Extracted data entries
________________________

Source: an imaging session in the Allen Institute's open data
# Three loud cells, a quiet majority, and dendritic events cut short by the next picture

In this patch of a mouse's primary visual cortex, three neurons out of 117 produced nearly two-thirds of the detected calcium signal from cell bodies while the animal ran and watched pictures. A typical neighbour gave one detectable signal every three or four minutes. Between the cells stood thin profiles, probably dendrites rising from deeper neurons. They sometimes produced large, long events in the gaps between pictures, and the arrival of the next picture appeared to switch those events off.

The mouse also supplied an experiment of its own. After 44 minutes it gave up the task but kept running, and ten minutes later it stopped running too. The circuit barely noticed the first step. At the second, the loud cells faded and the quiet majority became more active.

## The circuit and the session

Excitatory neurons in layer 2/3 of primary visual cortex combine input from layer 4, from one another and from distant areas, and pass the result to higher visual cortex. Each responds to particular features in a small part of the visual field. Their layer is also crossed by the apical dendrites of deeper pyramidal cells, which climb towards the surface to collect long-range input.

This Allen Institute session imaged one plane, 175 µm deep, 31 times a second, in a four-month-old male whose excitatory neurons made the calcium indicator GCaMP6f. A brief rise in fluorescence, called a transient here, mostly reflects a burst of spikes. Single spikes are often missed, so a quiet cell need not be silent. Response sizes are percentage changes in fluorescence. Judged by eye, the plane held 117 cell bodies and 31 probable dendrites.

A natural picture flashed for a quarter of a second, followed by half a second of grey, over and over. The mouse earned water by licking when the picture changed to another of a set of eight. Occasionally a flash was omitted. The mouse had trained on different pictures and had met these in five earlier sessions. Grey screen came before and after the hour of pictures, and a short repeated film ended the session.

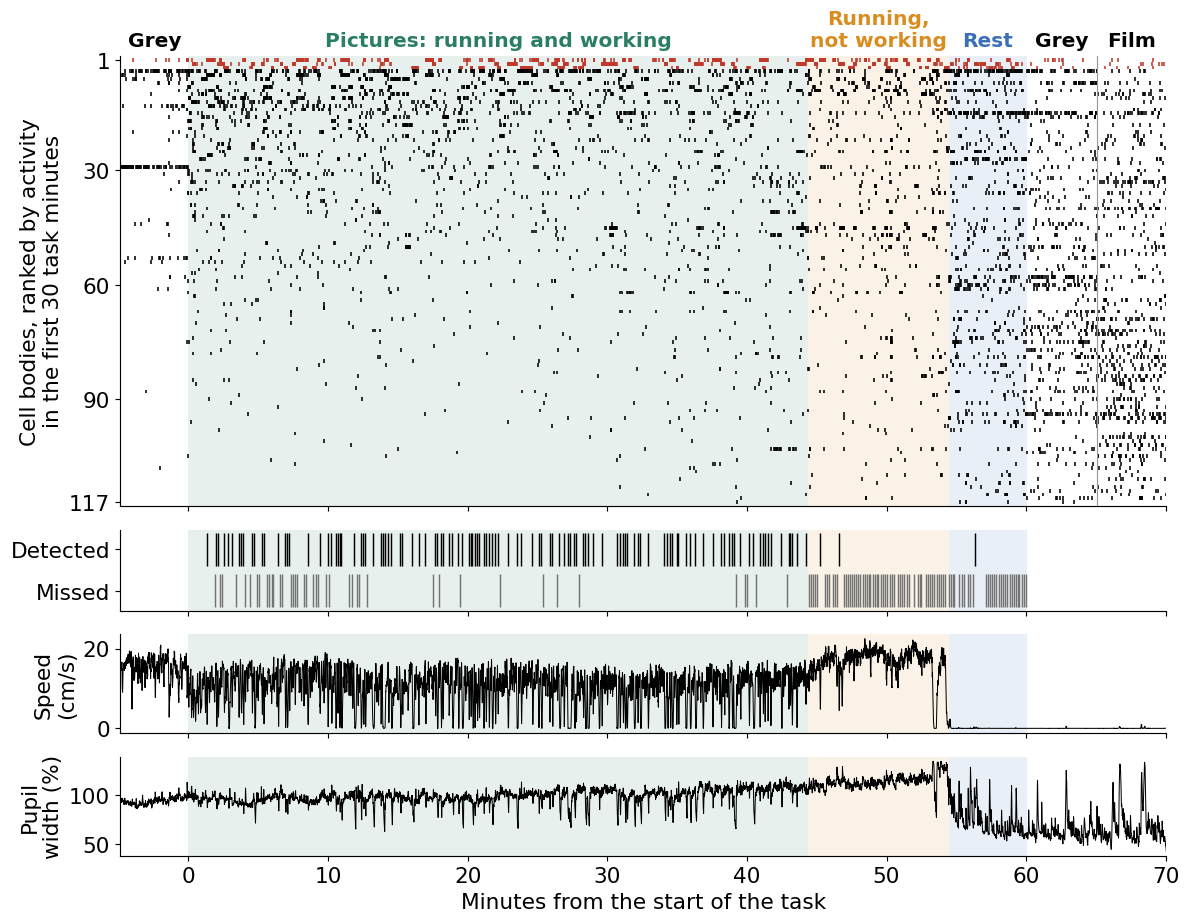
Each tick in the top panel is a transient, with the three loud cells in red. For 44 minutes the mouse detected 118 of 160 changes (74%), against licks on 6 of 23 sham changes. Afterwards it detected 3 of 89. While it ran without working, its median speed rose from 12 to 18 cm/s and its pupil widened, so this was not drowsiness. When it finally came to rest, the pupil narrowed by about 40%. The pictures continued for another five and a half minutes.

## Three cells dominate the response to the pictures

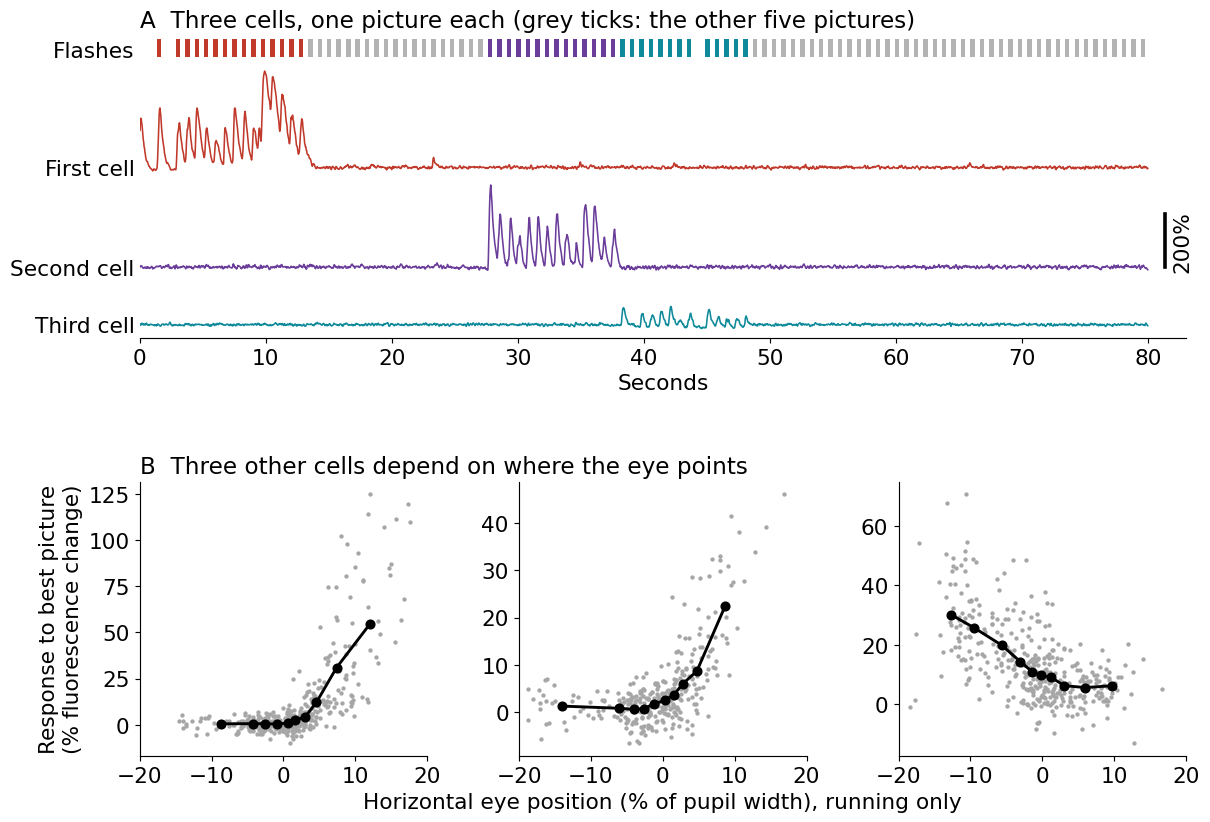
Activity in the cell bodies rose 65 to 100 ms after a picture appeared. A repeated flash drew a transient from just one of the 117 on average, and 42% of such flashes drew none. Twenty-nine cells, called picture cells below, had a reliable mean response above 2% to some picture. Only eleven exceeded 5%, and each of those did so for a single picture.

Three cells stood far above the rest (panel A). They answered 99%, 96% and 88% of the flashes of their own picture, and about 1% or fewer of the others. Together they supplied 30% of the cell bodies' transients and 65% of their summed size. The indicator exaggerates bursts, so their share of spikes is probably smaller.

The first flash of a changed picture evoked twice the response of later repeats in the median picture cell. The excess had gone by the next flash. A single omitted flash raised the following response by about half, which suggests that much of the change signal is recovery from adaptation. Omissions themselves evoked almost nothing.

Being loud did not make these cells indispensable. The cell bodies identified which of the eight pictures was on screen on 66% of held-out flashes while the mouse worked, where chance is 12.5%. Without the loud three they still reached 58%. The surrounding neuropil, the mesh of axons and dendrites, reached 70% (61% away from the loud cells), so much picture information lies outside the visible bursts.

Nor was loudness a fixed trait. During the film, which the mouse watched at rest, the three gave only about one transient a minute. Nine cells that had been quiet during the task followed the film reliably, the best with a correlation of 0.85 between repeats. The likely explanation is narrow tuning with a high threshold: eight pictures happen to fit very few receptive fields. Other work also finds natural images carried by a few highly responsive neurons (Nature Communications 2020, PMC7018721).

________________________

## What you need to do
Output a verbatim copy of all entries above; no pictures go in it.

## Answer area
Source: an imaging session in the Allen Institute's open data
# Three loud cells, a quiet majority, and dendritic events cut short by the next picture

In this patch of a mouse's primary visual cortex, three neurons out of 117 produced nearly two-thirds of the detected calcium signal from cell bodies while the animal ran and watched pictures. A typical neighbour gave one detectable signal every three or four minutes. Between the cells stood thin profiles, probably dendrites rising from deeper neurons. They sometimes produced large, long events in the gaps between pictures, and the arrival of the next picture appeared to switch those events off.

The mouse also supplied an experiment of its own. After 44 minutes it gave up the task but kept running, and ten minutes later it stopped running too. The circuit barely noticed the first step. At the second, the loud cells faded and the quiet majority became more active.

## The circuit and the session

Excitatory neurons in layer 2/3 of primary visual cortex combine input from layer 4, from one another and from distant areas, and pass the result to higher visual cortex. Each responds to particular features in a small part of the visual field. Their layer is also crossed by the apical dendrites of deeper pyramidal cells, which climb towards the surface to collect long-range input.

This Allen Institute session imaged one plane, 175 µm deep, 31 times a second, in a four-month-old male whose excitatory neurons made the calcium indicator GCaMP6f. A brief rise in fluorescence, called a transient here, mostly reflects a burst of spikes. Single spikes are often missed, so a quiet cell need not be silent. Response sizes are percentage changes in fluorescence. Judged by eye, the plane held 117 cell bodies and 31 probable dendrites.

A natural picture flashed for a quarter of a second, followed by half a second of grey, over and over. The mouse earned water by licking when the picture changed to another of a set of eight. Occasionally a flash was omitted. The mouse had trained on different pictures and had met these in five earlier sessions. Grey screen came before and after the hour of pictures, and a short repeated film ended the session.

Each tick in the top panel is a transient, with the three loud cells in red. For 44 minutes the mouse detected 118 of 160 changes (74%), against licks on 6 of 23 sham changes. Afterwards it detected 3 of 89. While it ran without working, its median speed rose from 12 to 18 cm/s and its pupil widened, so this was not drowsiness. When it finally came to rest, the pupil narrowed by about 40%. The pictures continued for another five and a half minutes.

## Three cells dominate the response to the pictures

Activity in the cell bodies rose 65 to 100 ms after a picture appeared. A repeated flash drew a transient from just one of the 117 on average, and 42% of such flashes drew none. Twenty-nine cells, called picture cells below, had a reliable mean response above 2% to some picture. Only eleven exceeded 5%, and each of those did so for a single picture.

Three cells stood far above the rest (panel A). They answered 99%, 96% and 88% of the flashes of their own picture, and about 1% or fewer of the others. Together they supplied 30% of the cell bodies' transients and 65% of their summed size. The indicator exaggerates bursts, so their share of spikes is probably smaller.

The first flash of a changed picture evoked twice the response of later repeats in the median picture cell. The excess had gone by the next flash. A single omitted flash raised the following response by about half, which suggests that much of the change signal is recovery from adaptation. Omissions themselves evoked almost nothing.

Being loud did not make these cells indispensable. The cell bodies identified which of the eight pictures was on screen on 66% of held-out flashes while the mouse worked, where chance is 12.5%. Without the loud three they still reached 58%. The surrounding neuropil, the mesh of axons and dendrites, reached 70% (61% away from the loud cells), so much picture information lies outside the visible bursts.

Nor was loudness a fixed trait. During the film, which the mouse watched at rest, the three gave only about one transient a minute. Nine cells that had been quiet during the task followed the film reliably, the best with a correlation of 0.85 between repeats. The likely explanation is narrow tuning with a high threshold: eight pictures happen to fit very few receptive fields. Other work also finds natural images carried by a few highly responsive neurons (Nature Communications 2020, PMC7018721).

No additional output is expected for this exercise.